Старик молча взял Гэса за локоть, потащил по лестнице наверх.
– Куда? Зачем?
– Вопросы на потом.
С бегу настежь распахнул старик единственное окно в Петровой комнатёшке, выставил на простор трембиту и изо всей силы, что ещё сберёг в нём Бог, стал играть, багровея от натуги.
Играя, остановившимися глазами, немигаюче пялился старик на дом напротив и движением головы неотложно требовал, чтоб и Гэс последил за тем домом.
Гэс добросовестно вытаращился на окно, совсем близкое, всего-то через пыльную узкую уличку и увидал, как из-за сбитой к краю бледно-розовой, без цветов, шторы воровски вывалилась половина старого лица и тут же удёрнулась. Спустя мгновение шторы глухо, закатно затянули окно.
– Ку-у-у-ум, – упавше потянул старик в ещё качавшиеся шторы на окне. – Какого ж ты лешего таишься? Я ж утром в гости кликал. Сыны у меня!.. Приди забери брынзу. Лизка передала. А то выкину псам!
Тяжесть успокоила своим весом шторы.
Перестали шторы ходить. Затихли.
– Видал! – тыча в кумово окно, расшибленно пальнул старик. – Идолова заокеанщина! Кум куму боится показать нос. А ну кум в беде! Как же к куму пойти?.. А я с ним у одного пана в Белках овец стерёг. В соседях жили… Вертелись, как береста на огне. Вместе парубкували, с одной на двоих тайстрой[23] качнулись на заработки. Вместе уже тут, в канадской стороне, бедовали… Хва-а-атили ж мы горчанки… Как вспомнишь, сколько сидели на снегу[24]… Поначалу всяку беду ломали пополам. А потом уже, как залучшело, как стали подыматься на боеву ногу – дальшь, всё дальшь друг от дружки… Дома рядом, через уличку. Да мы как далеко один от одного! И эта уличка уже и не уличка, а государственная граница. И живём мы в разных с ним в государствах, говорим совсем на разных языках. На разных! – в осудительной тоске подтвердил, почти выкрикнул старик. – На свой манер переплела нас чужина. Растеряли, раструсили мы здесь всё людское…
Старость многоговорчива.
Головань не выпал бы в исключение, пригнетённо не зазвони где-то внизу, у входа, телефон.

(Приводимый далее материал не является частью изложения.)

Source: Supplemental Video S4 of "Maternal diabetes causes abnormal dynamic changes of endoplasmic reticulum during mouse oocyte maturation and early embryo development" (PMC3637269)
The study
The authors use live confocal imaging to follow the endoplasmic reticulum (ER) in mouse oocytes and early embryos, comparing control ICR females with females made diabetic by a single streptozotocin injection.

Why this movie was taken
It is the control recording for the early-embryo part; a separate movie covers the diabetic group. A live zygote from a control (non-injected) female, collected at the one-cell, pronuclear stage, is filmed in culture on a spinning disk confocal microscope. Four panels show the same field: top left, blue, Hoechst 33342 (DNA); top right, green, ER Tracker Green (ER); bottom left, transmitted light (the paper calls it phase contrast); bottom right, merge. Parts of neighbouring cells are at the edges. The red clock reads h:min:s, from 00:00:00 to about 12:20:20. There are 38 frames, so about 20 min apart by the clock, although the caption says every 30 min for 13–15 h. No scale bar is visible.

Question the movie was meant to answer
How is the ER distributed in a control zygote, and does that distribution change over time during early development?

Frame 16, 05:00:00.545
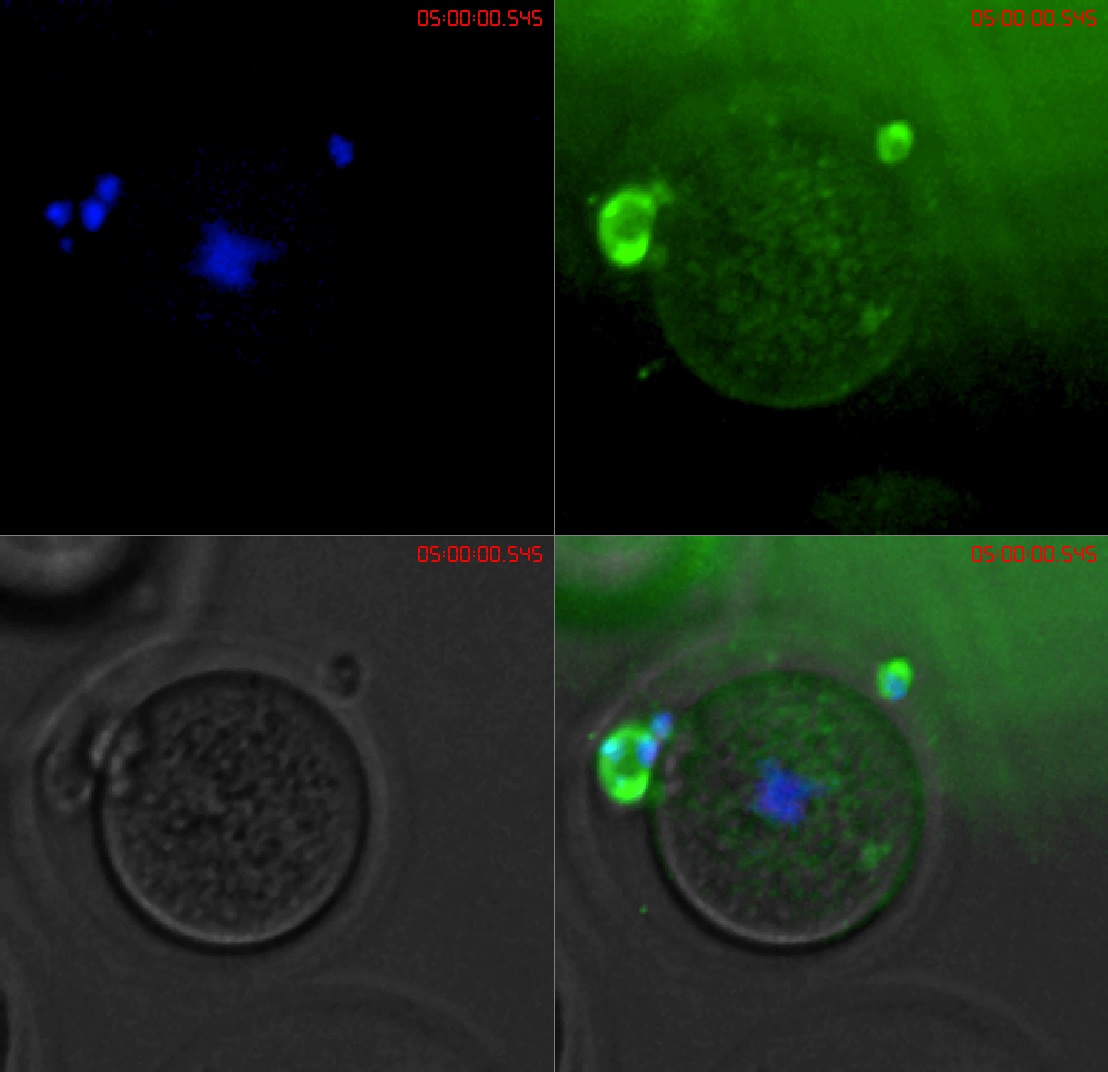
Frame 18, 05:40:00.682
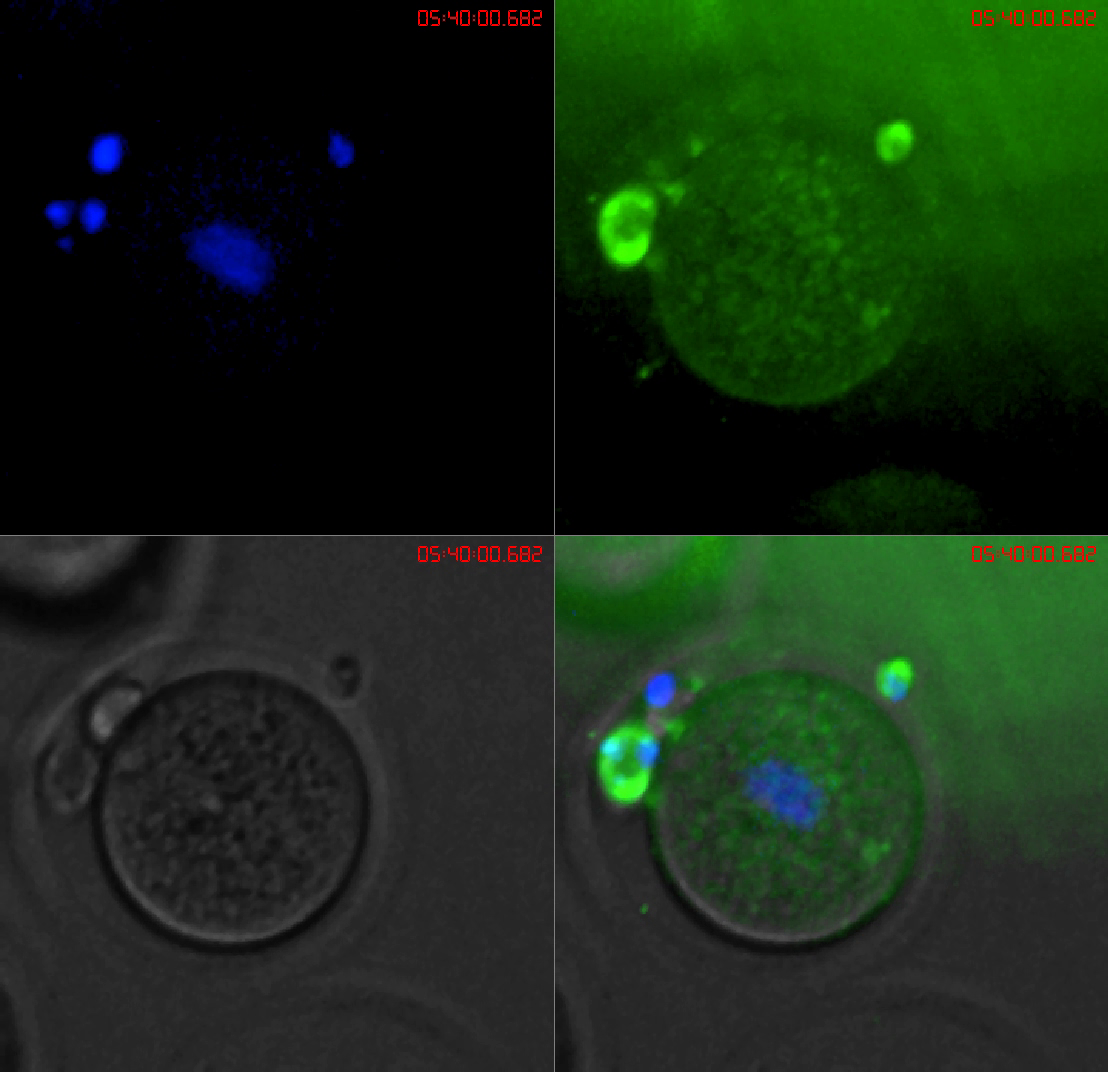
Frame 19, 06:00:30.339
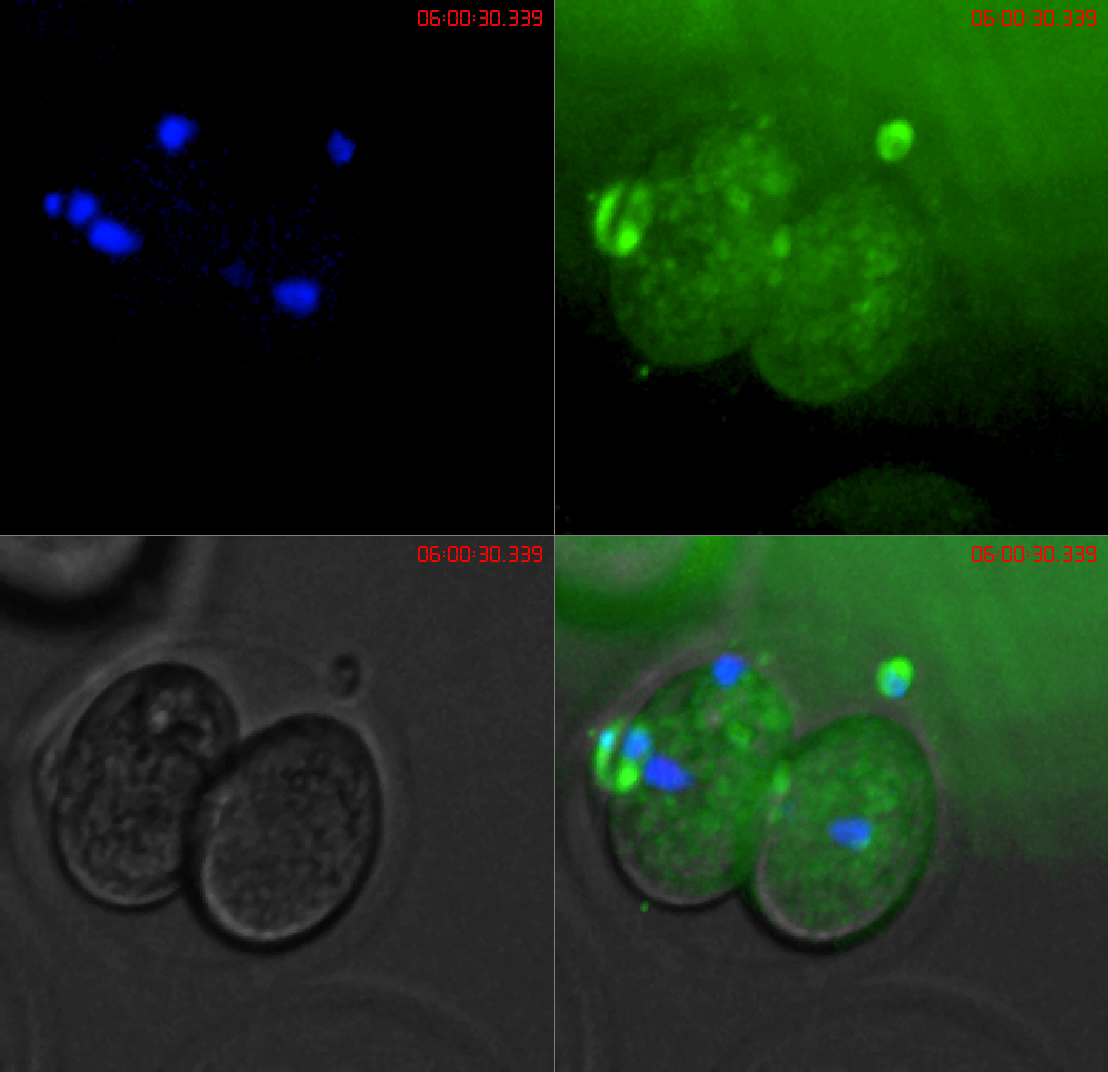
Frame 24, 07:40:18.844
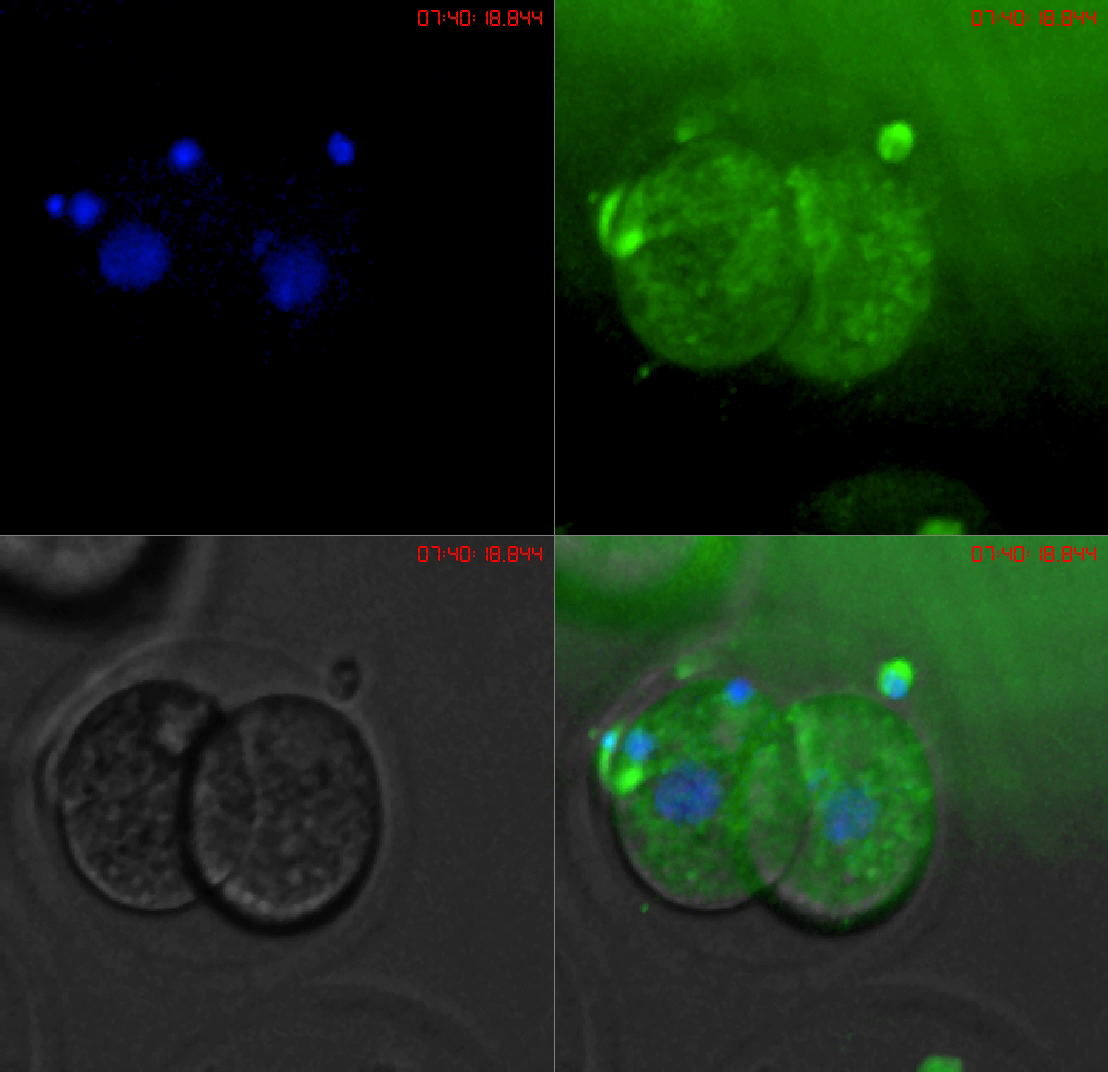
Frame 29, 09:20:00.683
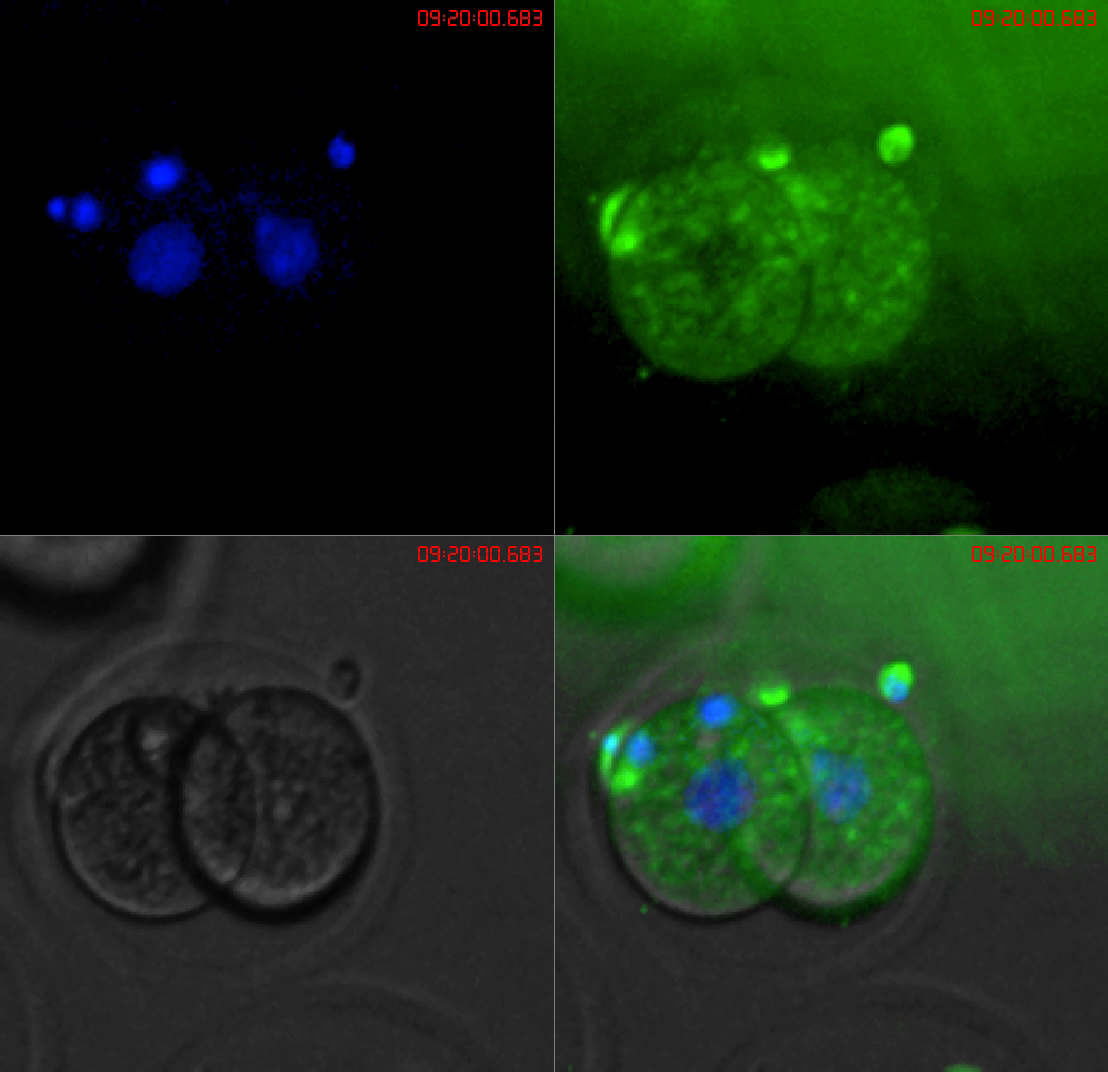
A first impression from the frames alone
DNA left between the sets at first cleavage persists as a nuclear bulge plus a separate spot, in a control embryo that still forms two cells. Seen: a faint Hoechst spot lies on the line between the sets at 06:00, persists beside one re-forming nucleus, looks two-lobed by 07:40, and is then a bulge on the nucleus plus a second spot that keeps its place to the end. Two faint pieces also trailed during gathering at 04:40, and no thin, edge-on plate is seen before division. Established: lagging chromosomes commonly form micronuclei. Inference: incompletely gathered chromosomes missegregated and formed one or two micronuclei. The link to the 04:40 pieces is a guess, because they cannot be followed from 05:00 to 05:40. It matters because this embryo is the healthy baseline; Hoechst illumination could itself have caused the error.

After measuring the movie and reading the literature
Stray DNA persists after a mouse embryo's first division
In the one control mouse embryo filmed here, a little DNA lagged between the two sets at the first division, then appeared as a bump against one new nucleus and a tiny separate spot that lasted to the end of filming.

Tests this claim needs and cannot have here: depth, a nuclear envelope marker, a chromosome count and an unlit embryo. The count is 1 of 1 control embryo.

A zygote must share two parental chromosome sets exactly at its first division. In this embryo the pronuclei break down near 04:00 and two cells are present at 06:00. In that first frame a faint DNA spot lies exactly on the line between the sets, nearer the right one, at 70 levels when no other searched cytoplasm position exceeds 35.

К телефону подходил только старик, так уже велось в этом доме, и старик, панически всплеснув руками, дёрнулся на звон.
Звонил знакомый доктор, брал недорого, оттого и самый дорогой Голованям. Во всякий крайний случай именно этому доктору Головани несли свои болячки.
Выяснив, что старик совершенно здоров, доктор, по совместительству и мастер солёного слова, цветасто выругался. Оказывается, весь день гнали ему звонки, всё допытывались, в каком состоянии доставлен в больницу сам Головань. Очень удивлялись, когда им отвечали, что никакой Головань в больницу во весь день не поступал.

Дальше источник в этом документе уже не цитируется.